Rack keeps the workout order, progression rule and exercise category visible so you know what comes next and why the next load, rep target or variation changes.

First four weeks

Week one is a calibration week for Rack Ramp 5x5. The target is to complete the prescribed work, learn the exercise order and finish each session with form you can repeat.

Week two should feel more organised. Rest periods, warmups and setup should be easier to judge, and substitutions should stay stable unless an exercise is clearly unsuitable.

Week three is where progression becomes useful. Add load, reps, pace or variation difficulty only when the previous target was completed properly. For this programme, the key emphasis is using heavy, light and medium days instead of forcing session-to-session jumps.

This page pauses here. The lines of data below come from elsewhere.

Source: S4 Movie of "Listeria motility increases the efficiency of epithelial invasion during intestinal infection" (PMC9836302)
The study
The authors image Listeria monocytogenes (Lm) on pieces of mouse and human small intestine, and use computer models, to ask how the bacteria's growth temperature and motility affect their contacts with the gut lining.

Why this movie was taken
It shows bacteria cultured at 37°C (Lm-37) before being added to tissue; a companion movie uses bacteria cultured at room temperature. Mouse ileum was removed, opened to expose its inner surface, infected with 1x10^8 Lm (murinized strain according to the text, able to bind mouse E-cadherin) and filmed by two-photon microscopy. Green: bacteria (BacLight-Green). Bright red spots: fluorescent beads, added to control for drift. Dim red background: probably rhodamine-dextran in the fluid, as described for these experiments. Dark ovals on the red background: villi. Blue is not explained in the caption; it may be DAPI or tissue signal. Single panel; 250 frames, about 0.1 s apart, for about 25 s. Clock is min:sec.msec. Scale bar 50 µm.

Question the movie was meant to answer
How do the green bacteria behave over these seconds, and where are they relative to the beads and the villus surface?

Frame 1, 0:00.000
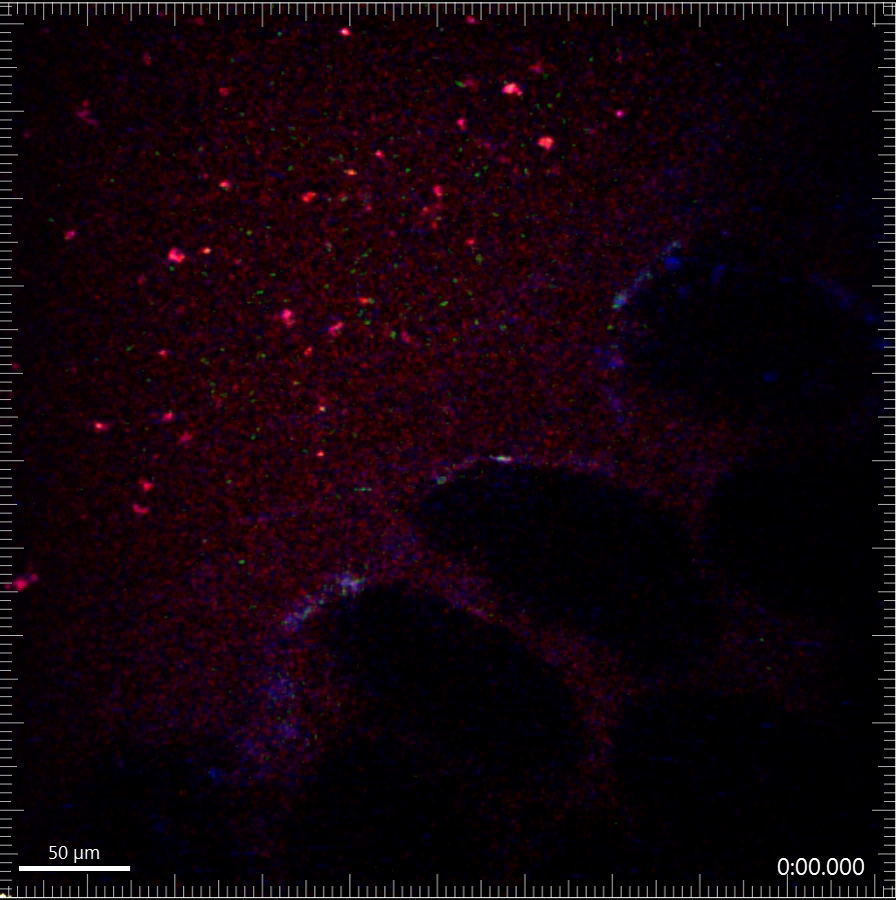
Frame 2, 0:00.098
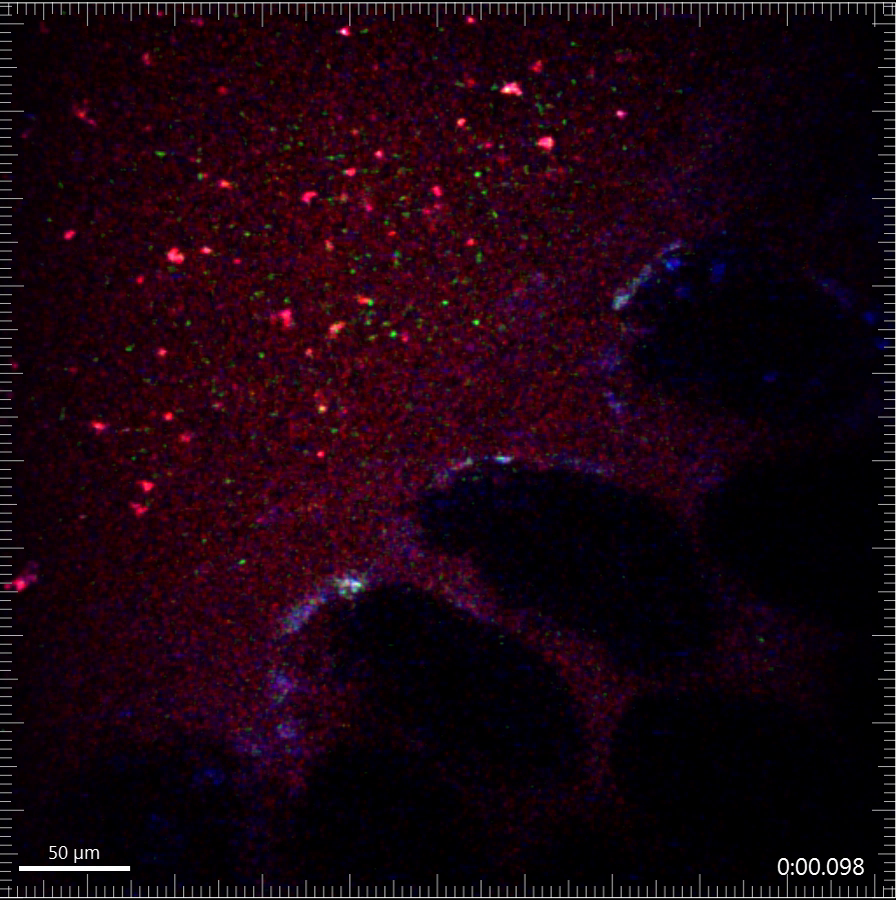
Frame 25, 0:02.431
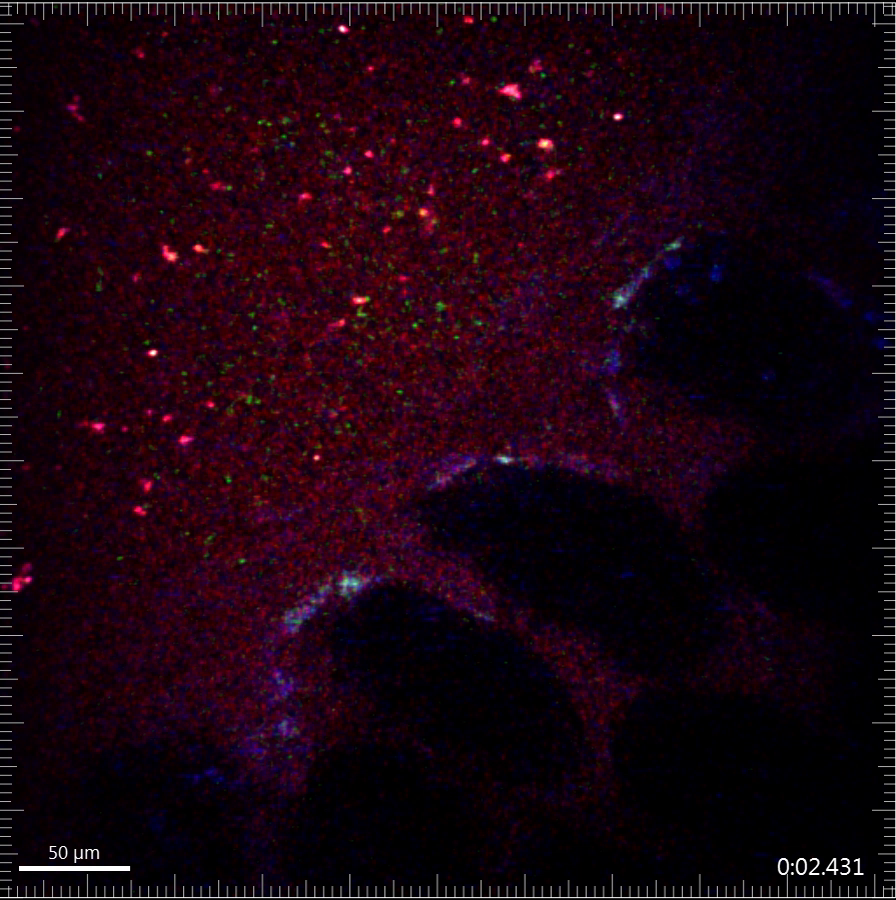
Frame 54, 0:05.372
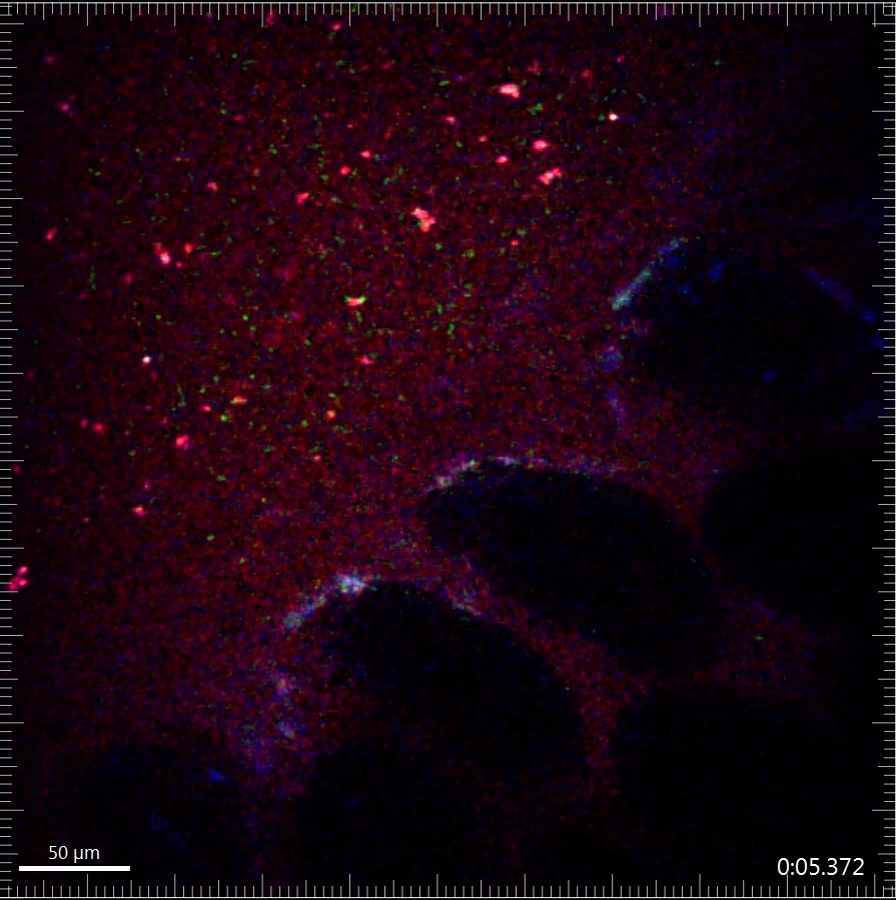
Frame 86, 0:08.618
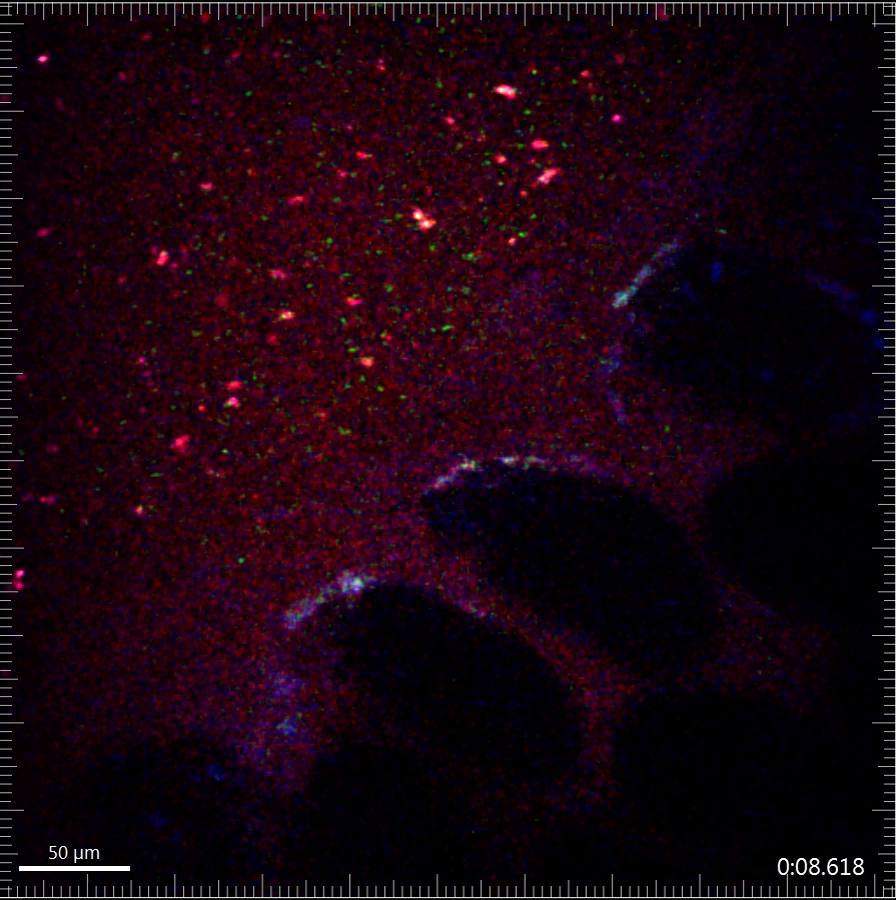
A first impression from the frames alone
A fluid-filled layer next to the villi holds no beads and few bacteria. Seen: dextran signal continues to the villus edges, but beads stop short and bacterial specks thin out before the tissue. The zone lasts 25 s. It crosses the middle of the field, so dimming at the field edges does not easily explain it. Inference: mucus may admit dextran but slow micrometre-sized particles. Other options are a particle-free layer left by short mixing time, or fluid leaving the tissue. A layer like this could set delivery to the epithelium more than motility does.

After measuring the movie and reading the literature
Beads and non-motile Listeria stop before the villi
In this one mouse field none of 159 bead tracks and 26 of 763 bacterial tracks lay behind a still, faintly glowing sheet about 40 µm from the villi, though the small dye passed freely; the paper already describes beads and these bacteria collecting on top of mucus 10-40 µm above the gut surface.

Two limits come first. No file here carries a mucin stain or mucus removal, so the cause cannot be tested. And a flow test that I first read as showing a solid layer did not survive checking.

The first reader's observation is right for this field. Behind a static blue sheet about 40 µm from the villi lay none of 159 bead tracks and 26 of 763 bacterial tracks; by area, the far cloud would predict about 52 and 220. Dextran is flat across the zone. The gap lasts 25 s, and particles copied into it are recovered 99% of the time, so it is not dimness. Bacteria are thinned about tenfold, not absent.

The sheet appears only when the blue channel is averaged over time: wisps and rounded bodies strung across the villus tips. An automatic route given only its two ends finds nearly the same path and the same bead count. It does not move. Bacteria lie closer to it than beads.

The particle cloud drifts and slows towards the villi. A straight-line fit reaches zero speed at the sheet, but a curved profile that stops at the epithelium fits as well, and fits using only nearby tracks are unconstrained. I therefore withdraw the claim that flow stops at the sheet.

My best explanation, at about 70%, is a mucus gel that passes dextran and holds back most beads and non-motile bacteria. Seen: the exclusion and the sheet. Inferred: that it is mucus and that it is the cause. Several results count against a broad claim. In human movies S6 and S7 beads lie within 5-40 µm of the tissue. In S6, non-motile bacteria show a gap on one flank of two, with no sheet there. Particle jitter does not show trapping. Mouse ileal mucus was reported penetrable to 2 µm beads in 30 min. Motile bacteria show no gap in S5 or S7, but fields and depths are unmatched. Slow mixing (12%), outflow (8%) and geometry (8%) remain. The suggestion that the layer matters more than motility is untested.

The main point is in the source paper: Lm-37 collects on top of mucus, 10-40 µm above the epithelium, with the red beads, shown in Figs 2B-D and 3D,F. S3 and S4 Figs add nothing on the band. Pig work describes distinct tip mucus with shed-cell DNA. What remains new is the measured profile and one sheet in one field.

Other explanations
1) Short mixing or settling time in ordinary fluid, about 12%. For: 25 s cannot show long-term filling; time since addition not given for this clip; near-epithelium no-slip is not excluded by the flow profile. Against: particle edge follows a static sheet rather than each villus contour; S6 gap is sharp but patchy.
2) Fluid or swelling gel leaving the tissue, about 8%. For: cloud velocity has a component away from the villi that grows from about 0.1 to 1.2 µm/s. Against: blue texture in the gap does not shift over 60 frames, and drift is near zero on the sheet. Earlier outflow is not excluded.
3) Geometry, such as a villus shoulder sloping out of plane or a differently deep particle layer, about 8%. For: lateral distance in a single plane; gap absent in other fields. Against: dextran does not fall in the gap and villus edges are sharp.
4) Lost detection, under 1%: injected particles recovered at 99% in the gap.

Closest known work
Nearest: PMC9836302 (the source, opened): same exclusion, same mucus reading, similar distance. What is left as new is only the numbers and the static blue sheet in one field. PMC3865249 (opened): mouse ileal Peyer's-patch explants; charcoal rests on mucus well above the epithelium, but 0.5-2 µm beads penetrate in 30 min; same tissue and bead size, opposite conclusion at longer times. PMC6879640 (opened): pig jejunum, 0.5 µm beads, distinct mucus over villus tips with DNA likely from shed enterocytes; other species, smaller beads, no bacteria. PMC11948581 (opened): mouse explants, E. coli distance to the brush border, MUC17 glycocalyx. Furter 2019 (Salmonella explants, cited by the authors) was not found in my searches and not opened.

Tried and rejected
- Displaced no-slip plane (claimed in my first version): withdrawn as evidence. Intercept at the sheet holds over 5-120 µm with block bootstrap (-1.5 µm, 95% -14 to 11), but the near fit (5-50 µm) is unconstrained (-19 µm, -172 to 7). A curved profile with no-slip at the villus edge fits equally well (MSE difference 0.0019, 95% -0.0025 to 0.0067); even the linear model only weakly favours the sheet (0.0057, -0.0001 to 0.0122).
- Drift behind the sheet: vx +0.28±0.15 µm/s, 13 tracks, opposite sign and noisy; does not prove a motionless gel.
- Zero-speed distance from the villus edge: 34-58 µm depending on component and range.
- MSD as proof of caging: near noise (static features 0.5-0.9 µm2) and near free diffusion.
- Blue sheet in S6: not found.
- S5 bead profile: too few beads. S9: too sparse. S1: no tissue, not tracked.

Week four is the review point. If performance is improving and recovery is stable, continue. If several targets are failing at once, reduce the most expensive variable first: load, accessory volume, conditioning intensity or exercise difficulty.

FAQ

Is this Madcow?

It follows the same broad idea of ramped 5x5 and heavy/light/medium stress, but the app presents it in Rack language.

Is it for beginners?

Usually no. Beginners should use the simpler Rack Strength 5x5 first.

Are all sets the same weight?

No. Ramped 5x5 builds through sets toward a top set, unlike straight-across 5x5.

References

  1. American College of Sports Medicine. Progression Models in Resistance Training for Healthy Adults. Medicine & Science in Sports & Exercise. 2009.
  2. Grgic J, Schoenfeld BJ, Orazem J, Sabol F. Effects of resistance training performed to repetition failure or non-failure on muscular strength and hypertrophy. Journal of Sport and Health Science. 2022.
  3. Schoenfeld BJ, Grgic J, Krieger J. How many times per week should a muscle be trained to maximise muscle hypertrophy? Sports Medicine. 2019.